▶ [What is being asked]: Only the text of the entries below should be returned, exactly as given, without pictures.

(Stored data entries)
━━━━━━━━━━━━━━━━━━━━━━━━━━━━━━
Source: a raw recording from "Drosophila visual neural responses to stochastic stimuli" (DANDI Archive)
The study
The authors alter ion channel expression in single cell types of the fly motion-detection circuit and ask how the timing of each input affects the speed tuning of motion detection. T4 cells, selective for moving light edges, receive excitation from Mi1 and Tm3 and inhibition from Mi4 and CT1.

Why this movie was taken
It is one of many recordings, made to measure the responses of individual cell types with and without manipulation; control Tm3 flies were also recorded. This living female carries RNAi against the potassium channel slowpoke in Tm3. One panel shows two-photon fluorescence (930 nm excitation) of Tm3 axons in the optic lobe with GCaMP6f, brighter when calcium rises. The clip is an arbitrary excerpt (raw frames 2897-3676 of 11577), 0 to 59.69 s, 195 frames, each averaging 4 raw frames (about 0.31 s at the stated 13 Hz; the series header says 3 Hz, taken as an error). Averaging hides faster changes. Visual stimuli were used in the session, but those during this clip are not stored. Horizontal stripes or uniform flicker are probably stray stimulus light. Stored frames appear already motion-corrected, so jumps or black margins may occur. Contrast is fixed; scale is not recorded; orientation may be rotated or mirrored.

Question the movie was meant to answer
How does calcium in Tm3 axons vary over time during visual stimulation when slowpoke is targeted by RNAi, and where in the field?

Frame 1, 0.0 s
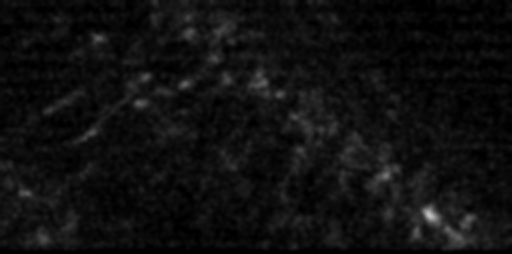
Tm3 neurons carry signals about brightening through the fly's medulla. Each cell collects input in the outer medulla, mainly from the lamina neuron L1, and sends an axon inward to the T4 dendrites in layer M10 and on to the lobula. L1's glutamate is inhibitory, so Tm3 is thought to depolarise when light increases and L1 releases less of it. Other inputs must share the work, because Tm3 keeps its responses to brightening when its own glutamate-gated chloride channel is knocked down (PMC6845231). Calcium then enters Tm3's terminals and drives acetylcholine release, which excites T4. Slowpoke, a BK-type potassium channel opened by calcium and depolarisation, normally helps repolarise a cell. Its knockdown in Tm3 could therefore enlarge or prolong calcium responses, although compensation by other channels could mask this. This clip has no control for comparison.

At this moment calcium appears low in most of the labelled axons. GCaMP6f picks out thin neurites leading to an arc of small swellings, probably presynaptic varicosities of neighbouring columns within one layer, and most of them are barely above background. One compact terminal at the far end of the arc is clearly brighter, with a weaker cluster beside it. It may hold more calcium, but more indicator or a better position in the focal plane would look the same in a single frame. Changes over time will have to separate these.

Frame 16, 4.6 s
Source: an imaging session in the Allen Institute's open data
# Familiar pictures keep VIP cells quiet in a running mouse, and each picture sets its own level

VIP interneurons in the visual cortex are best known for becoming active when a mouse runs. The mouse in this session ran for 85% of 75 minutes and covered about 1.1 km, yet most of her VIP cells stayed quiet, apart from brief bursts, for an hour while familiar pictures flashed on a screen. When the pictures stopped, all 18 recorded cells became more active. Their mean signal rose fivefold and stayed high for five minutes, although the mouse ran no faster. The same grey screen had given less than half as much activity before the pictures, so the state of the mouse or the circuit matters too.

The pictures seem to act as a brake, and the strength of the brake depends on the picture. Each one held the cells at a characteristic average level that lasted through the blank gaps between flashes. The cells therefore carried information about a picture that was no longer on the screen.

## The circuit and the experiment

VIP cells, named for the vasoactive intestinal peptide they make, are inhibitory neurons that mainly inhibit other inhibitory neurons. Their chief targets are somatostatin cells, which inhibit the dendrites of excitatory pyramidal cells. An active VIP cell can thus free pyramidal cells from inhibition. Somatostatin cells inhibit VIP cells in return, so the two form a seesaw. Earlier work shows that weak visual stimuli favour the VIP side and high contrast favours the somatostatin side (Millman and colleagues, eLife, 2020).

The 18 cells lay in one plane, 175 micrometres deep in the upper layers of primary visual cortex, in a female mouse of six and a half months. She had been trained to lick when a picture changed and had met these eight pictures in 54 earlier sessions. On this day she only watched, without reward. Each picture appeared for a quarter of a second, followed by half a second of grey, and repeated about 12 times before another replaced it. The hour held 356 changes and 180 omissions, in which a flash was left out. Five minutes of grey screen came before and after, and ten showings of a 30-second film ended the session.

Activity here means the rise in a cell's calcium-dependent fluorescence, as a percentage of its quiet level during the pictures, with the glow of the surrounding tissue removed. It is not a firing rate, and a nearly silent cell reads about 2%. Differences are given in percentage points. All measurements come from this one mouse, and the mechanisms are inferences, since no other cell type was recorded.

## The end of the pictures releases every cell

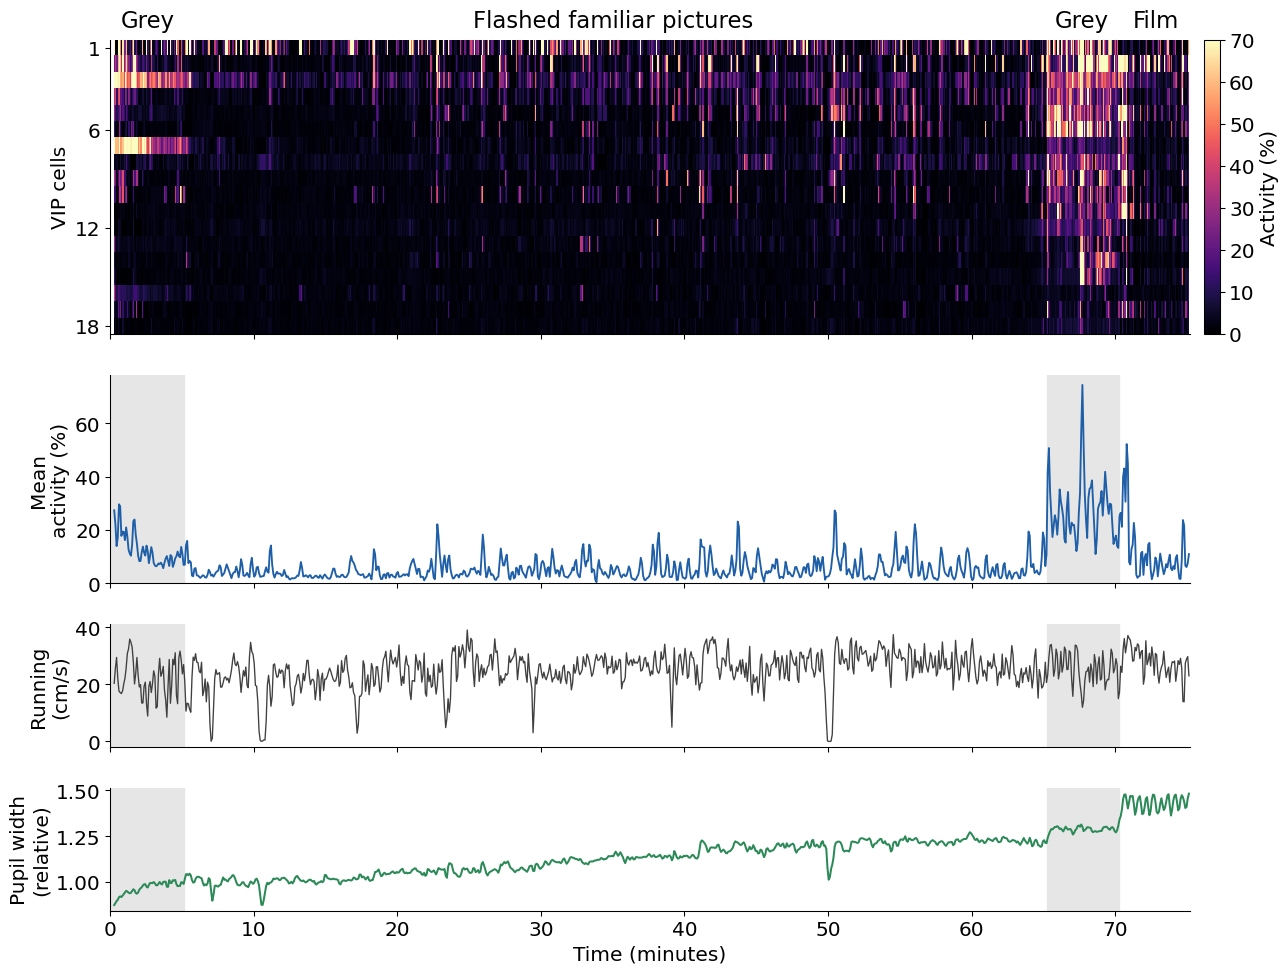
In the last five minutes of pictures the cells averaged 5.4%. On the grey screen that followed they averaged 27.7%, and they were still at 23% in its final minute. No five-minute stretch of pictures had exceeded 7%, although the population briefly passed 20% about 70 times in the hour, half of them at an omission. The release began with a surge from 6% to about 85% within two seconds of the last picture, while the mouse paused and just before she set off again.

Running and pupil size do not account for the step. The mouse ran at 24.6 cm/s before it and 25.5 cm/s after. Her pupil, an index of arousal, widened by 5%, but moments of running with matched pupil size gave the same contrast, 5.5% against 27.4%.

The brake could also be seen flash by flash. Activity turned downward about 65 milliseconds after a picture appeared. It fell reliably in 11 of the 18 cells and, averaged over pictures, rose in none. Such suppression by familiar pictures is known from mice performing the task, in which novel pictures excite VIP cells instead (Garrett and colleagues, eLife, 2020). No novel pictures were shown here, but the suppression needed neither licking nor reward. The probable route is that pictures excite pyramidal cells, these recruit somatostatin cells, and the somatostatin cells inhibit VIP cells.

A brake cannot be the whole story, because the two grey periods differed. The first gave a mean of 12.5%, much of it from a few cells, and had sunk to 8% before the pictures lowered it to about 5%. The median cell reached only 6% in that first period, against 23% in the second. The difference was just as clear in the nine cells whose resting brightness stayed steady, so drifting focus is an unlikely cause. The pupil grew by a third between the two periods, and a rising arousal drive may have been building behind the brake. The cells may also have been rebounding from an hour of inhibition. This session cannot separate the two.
━━━━━━━━━━━━━━━━━━━━━━━━━━━━━━
▶ [Response for this exercise]:
Source: a raw recording from "Drosophila visual neural responses to stochastic stimuli" (DANDI Archive)
The study
The authors alter ion channel expression in single cell types of the fly motion-detection circuit and ask how the timing of each input affects the speed tuning of motion detection. T4 cells, selective for moving light edges, receive excitation from Mi1 and Tm3 and inhibition from Mi4 and CT1.

Why this movie was taken
It is one of many recordings, made to measure the responses of individual cell types with and without manipulation; control Tm3 flies were also recorded. This living female carries RNAi against the potassium channel slowpoke in Tm3. One panel shows two-photon fluorescence (930 nm excitation) of Tm3 axons in the optic lobe with GCaMP6f, brighter when calcium rises. The clip is an arbitrary excerpt (raw frames 2897-3676 of 11577), 0 to 59.69 s, 195 frames, each averaging 4 raw frames (about 0.31 s at the stated 13 Hz; the series header says 3 Hz, taken as an error). Averaging hides faster changes. Visual stimuli were used in the session, but those during this clip are not stored. Horizontal stripes or uniform flicker are probably stray stimulus light. Stored frames appear already motion-corrected, so jumps or black margins may occur. Contrast is fixed; scale is not recorded; orientation may be rotated or mirrored.

Question the movie was meant to answer
How does calcium in Tm3 axons vary over time during visual stimulation when slowpoke is targeted by RNAi, and where in the field?

Frame 1, 0.0 s
Tm3 neurons carry signals about brightening through the fly's medulla. Each cell collects input in the outer medulla, mainly from the lamina neuron L1, and sends an axon inward to the T4 dendrites in layer M10 and on to the lobula. L1's glutamate is inhibitory, so Tm3 is thought to depolarise when light increases and L1 releases less of it. Other inputs must share the work, because Tm3 keeps its responses to brightening when its own glutamate-gated chloride channel is knocked down (PMC6845231). Calcium then enters Tm3's terminals and drives acetylcholine release, which excites T4. Slowpoke, a BK-type potassium channel opened by calcium and depolarisation, normally helps repolarise a cell. Its knockdown in Tm3 could therefore enlarge or prolong calcium responses, although compensation by other channels could mask this. This clip has no control for comparison.

At this moment calcium appears low in most of the labelled axons. GCaMP6f picks out thin neurites leading to an arc of small swellings, probably presynaptic varicosities of neighbouring columns within one layer, and most of them are barely above background. One compact terminal at the far end of the arc is clearly brighter, with a weaker cluster beside it. It may hold more calcium, but more indicator or a better position in the focal plane would look the same in a single frame. Changes over time will have to separate these.

Frame 16, 4.6 s
Source: an imaging session in the Allen Institute's open data
# Familiar pictures keep VIP cells quiet in a running mouse, and each picture sets its own level

VIP interneurons in the visual cortex are best known for becoming active when a mouse runs. The mouse in this session ran for 85% of 75 minutes and covered about 1.1 km, yet most of her VIP cells stayed quiet, apart from brief bursts, for an hour while familiar pictures flashed on a screen. When the pictures stopped, all 18 recorded cells became more active. Their mean signal rose fivefold and stayed high for five minutes, although the mouse ran no faster. The same grey screen had given less than half as much activity before the pictures, so the state of the mouse or the circuit matters too.

The pictures seem to act as a brake, and the strength of the brake depends on the picture. Each one held the cells at a characteristic average level that lasted through the blank gaps between flashes. The cells therefore carried information about a picture that was no longer on the screen.

## The circuit and the experiment

VIP cells, named for the vasoactive intestinal peptide they make, are inhibitory neurons that mainly inhibit other inhibitory neurons. Their chief targets are somatostatin cells, which inhibit the dendrites of excitatory pyramidal cells. An active VIP cell can thus free pyramidal cells from inhibition. Somatostatin cells inhibit VIP cells in return, so the two form a seesaw. Earlier work shows that weak visual stimuli favour the VIP side and high contrast favours the somatostatin side (Millman and colleagues, eLife, 2020).

The 18 cells lay in one plane, 175 micrometres deep in the upper layers of primary visual cortex, in a female mouse of six and a half months. She had been trained to lick when a picture changed and had met these eight pictures in 54 earlier sessions. On this day she only watched, without reward. Each picture appeared for a quarter of a second, followed by half a second of grey, and repeated about 12 times before another replaced it. The hour held 356 changes and 180 omissions, in which a flash was left out. Five minutes of grey screen came before and after, and ten showings of a 30-second film ended the session.

Activity here means the rise in a cell's calcium-dependent fluorescence, as a percentage of its quiet level during the pictures, with the glow of the surrounding tissue removed. It is not a firing rate, and a nearly silent cell reads about 2%. Differences are given in percentage points. All measurements come from this one mouse, and the mechanisms are inferences, since no other cell type was recorded.

## The end of the pictures releases every cell

In the last five minutes of pictures the cells averaged 5.4%. On the grey screen that followed they averaged 27.7%, and they were still at 23% in its final minute. No five-minute stretch of pictures had exceeded 7%, although the population briefly passed 20% about 70 times in the hour, half of them at an omission. The release began with a surge from 6% to about 85% within two seconds of the last picture, while the mouse paused and just before she set off again.

Running and pupil size do not account for the step. The mouse ran at 24.6 cm/s before it and 25.5 cm/s after. Her pupil, an index of arousal, widened by 5%, but moments of running with matched pupil size gave the same contrast, 5.5% against 27.4%.

The brake could also be seen flash by flash. Activity turned downward about 65 milliseconds after a picture appeared. It fell reliably in 11 of the 18 cells and, averaged over pictures, rose in none. Such suppression by familiar pictures is known from mice performing the task, in which novel pictures excite VIP cells instead (Garrett and colleagues, eLife, 2020). No novel pictures were shown here, but the suppression needed neither licking nor reward. The probable route is that pictures excite pyramidal cells, these recruit somatostatin cells, and the somatostatin cells inhibit VIP cells.

A brake cannot be the whole story, because the two grey periods differed. The first gave a mean of 12.5%, much of it from a few cells, and had sunk to 8% before the pictures lowered it to about 5%. The median cell reached only 6% in that first period, against 23% in the second. The difference was just as clear in the nine cells whose resting brightness stayed steady, so drifting focus is an unlikely cause. The pupil grew by a third between the two periods, and a rising arousal drive may have been building behind the brake. The cells may also have been rebounding from an hour of inhibition. This session cannot separate the two.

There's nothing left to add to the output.